[EXERCISE OBJECTIVE] From the first line through the line containing "Why this movie was taken", transcribe the records exactly and include no other lines.

[GIVEN INFORMATION]

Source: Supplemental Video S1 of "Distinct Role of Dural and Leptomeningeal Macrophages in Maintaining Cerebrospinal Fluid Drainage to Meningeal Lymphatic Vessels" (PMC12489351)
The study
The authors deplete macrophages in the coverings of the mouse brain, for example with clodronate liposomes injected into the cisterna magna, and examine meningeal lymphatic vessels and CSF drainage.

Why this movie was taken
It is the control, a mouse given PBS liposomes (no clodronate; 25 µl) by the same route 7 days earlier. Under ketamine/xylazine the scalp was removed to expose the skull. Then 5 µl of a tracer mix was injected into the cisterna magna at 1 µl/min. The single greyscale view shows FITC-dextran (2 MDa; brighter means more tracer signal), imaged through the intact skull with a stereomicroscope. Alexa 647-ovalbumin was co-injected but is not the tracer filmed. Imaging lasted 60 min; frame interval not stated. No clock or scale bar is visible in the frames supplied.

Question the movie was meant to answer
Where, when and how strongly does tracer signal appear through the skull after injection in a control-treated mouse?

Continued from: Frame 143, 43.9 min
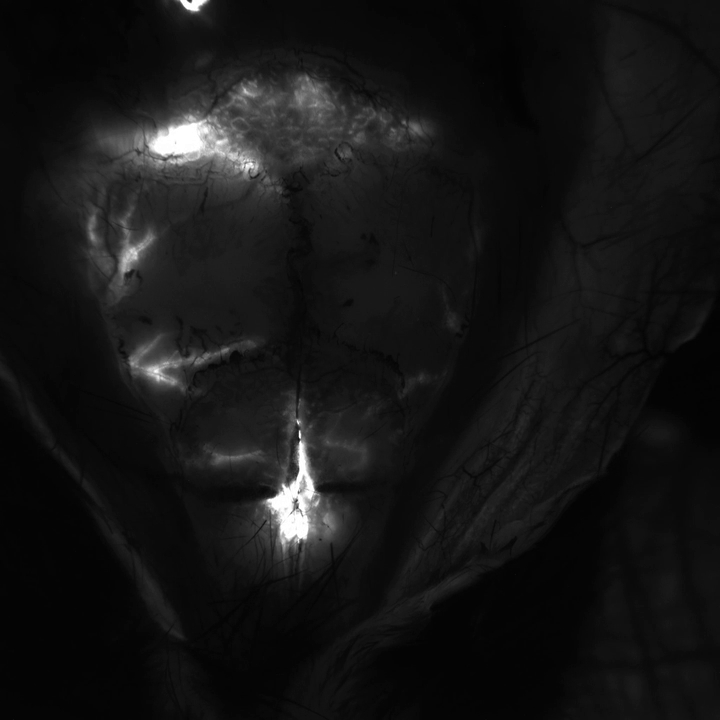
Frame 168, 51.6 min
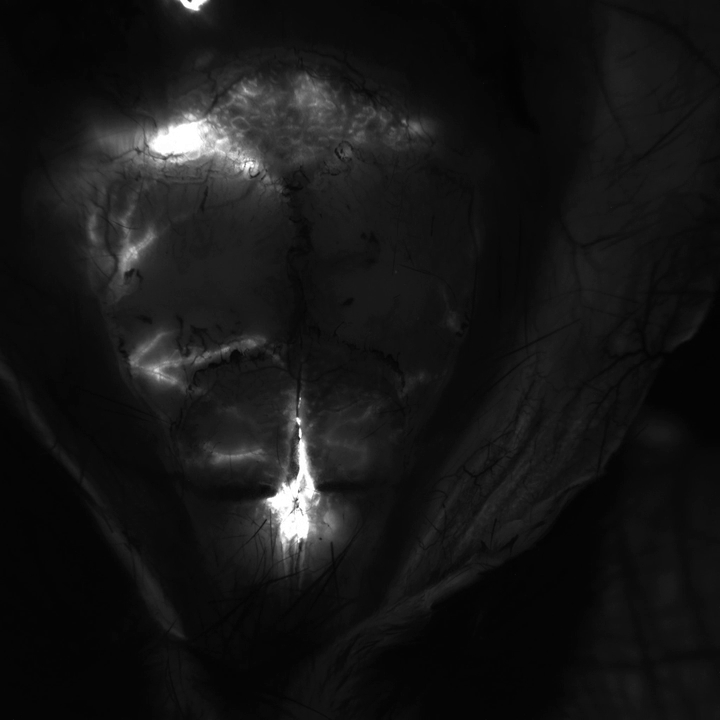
CSF continues to shift dextran from proximal to distal paths over the forebrain, slowly and without any sudden step. Around the presumed middle cerebral branch, the trunk and lower prong near the lateral edge dim gradually, while the far part of the upper fork brightens and a faint tip nears the midline along the coronal suture. The parietal limbs and the weaker opposite branches also fade. This supports declining supply from the base with onward perivascular transport, although dilution or movement deeper could also dim the trunk.

Tracer also reaches new frontal paths: a faint oblique line appears over each frontal lobe, behind the earlier transverse and hooked lines, and both strengthen. They probably follow further anterior cerebral branches or cortical veins, and they fill as the hooked line fades.

The midline bead behind the frontal focus keeps brightening, and a faint trace extends back from it toward the coronal suture, between the hemispheres or beside the superior sagittal sinus. Dural lymphatics run there, but signal continuous with the bright focus does not show uptake. Faint streaks ahead of the focus, between the presumed olfactory bulbs, become slightly clearer, perhaps tracer nearing the olfactory exit. The rear lateral focus stays saturated and the rear midline focus fades only slowly now, so clearance at the back remains unresolved.

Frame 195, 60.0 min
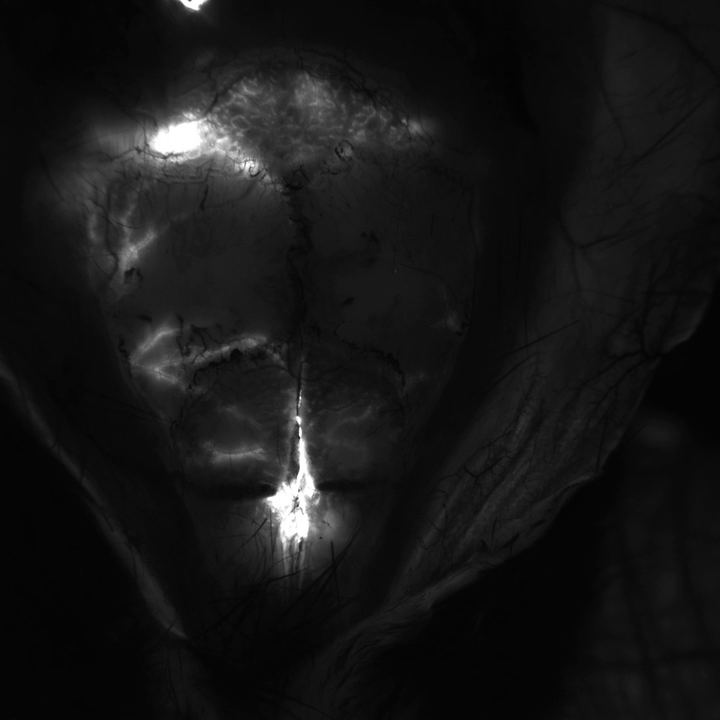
CSF is now emptying the proximal forebrain paths while the farthest ones still gain or hold tracer. Over these 8 minutes, the trunk of the presumed middle cerebral branch dims by more than a quarter, and the parietal limbs and weaker opposite-side branches fade gradually. In contrast, the short prong pointing rearward from that trunk brightens, the end of the coronal-suture path brightens and nears the midline, and the oblique frontal lines strengthen. The skin flap is steady, and general bleaching would not spare the gaining paths. This supports falling supply from the base with onward flow; dilution or movement deeper could add to the loss.

The rear lateral focus beside the presumed transverse sinus shrinks by only a few per cent at its edges, and its saturated core hides the rest. The rear midline focus is the clear case of loss: it now holds about a quarter of its peak signal at 8–10 min, although dispersal and drainage cannot be told apart. The bead persists, and a thin line reaches farther back between the hemispheres, probably tracer in the interhemispheric space or beside the sagittal sinus.

In this control mouse, therefore, tracer filled the back first, the olfactory approach next and surface vessels last, unevenly between sides. Neither lymphatic uptake nor olfactory outflow was directly shown.

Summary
CSF carries 2 MDa dextran by bulk flow through the subarachnoid space and, probably, along surface vessels. By 0.6 min, tracer had reached the space over the back of the brain, probably above the cerebellum. It built up there steadily, levelled off by about 4.3 min and formed foci on both sides by 5.3 min. It then surfaced at the frontal midline before the presumed olfactory bulbs, probably in the olfactofrontal cistern, faintly at 6.5 min and intensely by 9.3 min. No front crossed the parietal bones, so it probably travelled along the brain's underside.

From 10–12 min, tracer emerged laterally along presumed middle cerebral branches on both sides, and from about 16.5 min over the frontal lobes. The rear midline focus began fading after about 10 min and kept only about a quarter of its peak by 60 min. The lateral trunk peaked near 32 min and then dimmed, while distal branches, new frontal lines and a midline path kept brightening or lengthening, suggesting falling supply and onward redistribution. Most dorsal cortex stayed near background. Border macrophages were not imaged, so the movie cannot show what they contributed.

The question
The movie answers where and when clearly for this animal, to within its roughly 0.9 min between distinct pictures, and how strongly only partly. Tracer appears at the back first (0.6–5.3 min), the frontal midline next (6.5–9.3 min; established at 13.0 min), and lateral and frontal vessel-like paths last (from 10–12 min; extensive at 31.2 and 35.6 min). The rear lateral and frontal midline foci become the strongest and stay saturated, surface paths are intermediate, and dorsal cortex is near background. By 60.0 min, the rear midline focus and many proximal lateral paths have dimmed, while frontal midline signal persists.

Saturation, bone, unknown depth and brief lighting dips at about 30 and 33–36 min prevent true quantification. In the movie labelled as clodronate-treated, tracer appears later throughout (back from about 13 min, lateral branches about 21 min, frontal midline about 45 min). One animal per group, with possible file swapping, cannot show what macrophage depletion changes. Lymphatic uptake and olfactory outflow are not directly shown.

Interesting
1. Tracer reaches the frontal midline before the lateral cortex. This could mean that a basal route along anterior cerebral arteries fills the olfactory approach early. The sequence is certain in this mouse but reversed in the companion movie, so it may vary between animals; the route is moderately likely. Dynamic contrast MRI, or light-sheet imaging of heads fixed at 5, 10 and 15 min, could test it.

2. The two sides are reached at similar times but fill unequally, and the frontal paths diverge late: the hooked branch fades while the opposite line brightens. Off-centre injection, differing arterial pulsation or different arachnoid connections could explain this. The asymmetry is clear; its cause is unknown. Repeat injections with varied needle position, plus two-photon imaging with artery labelling, could separate these.

3. Two rear pools behave differently, and tracer extends back along the midline as a bead (distinct by about 40 min) and thin line. The rear midline pool empties early while the lateral pool beside the transverse sinus stays saturated; dispersal, drainage or trapping could explain this. The midline signal could fill the interhemispheric space, or enter dura beside the sagittal sinus; transcranial views cannot separate these (PMC7706057). Confidence in location is low. Prox1 or LYVE1 labelling with tracer in dural whole mounts and decalcified skull sections could distinguish them.

[WRITTEN ANSWER]
Source: Supplemental Video S1 of "Distinct Role of Dural and Leptomeningeal Macrophages in Maintaining Cerebrospinal Fluid Drainage to Meningeal Lymphatic Vessels" (PMC12489351)
The study
The authors deplete macrophages in the coverings of the mouse brain, for example with clodronate liposomes injected into the cisterna magna, and examine meningeal lymphatic vessels and CSF drainage.

Why this movie was taken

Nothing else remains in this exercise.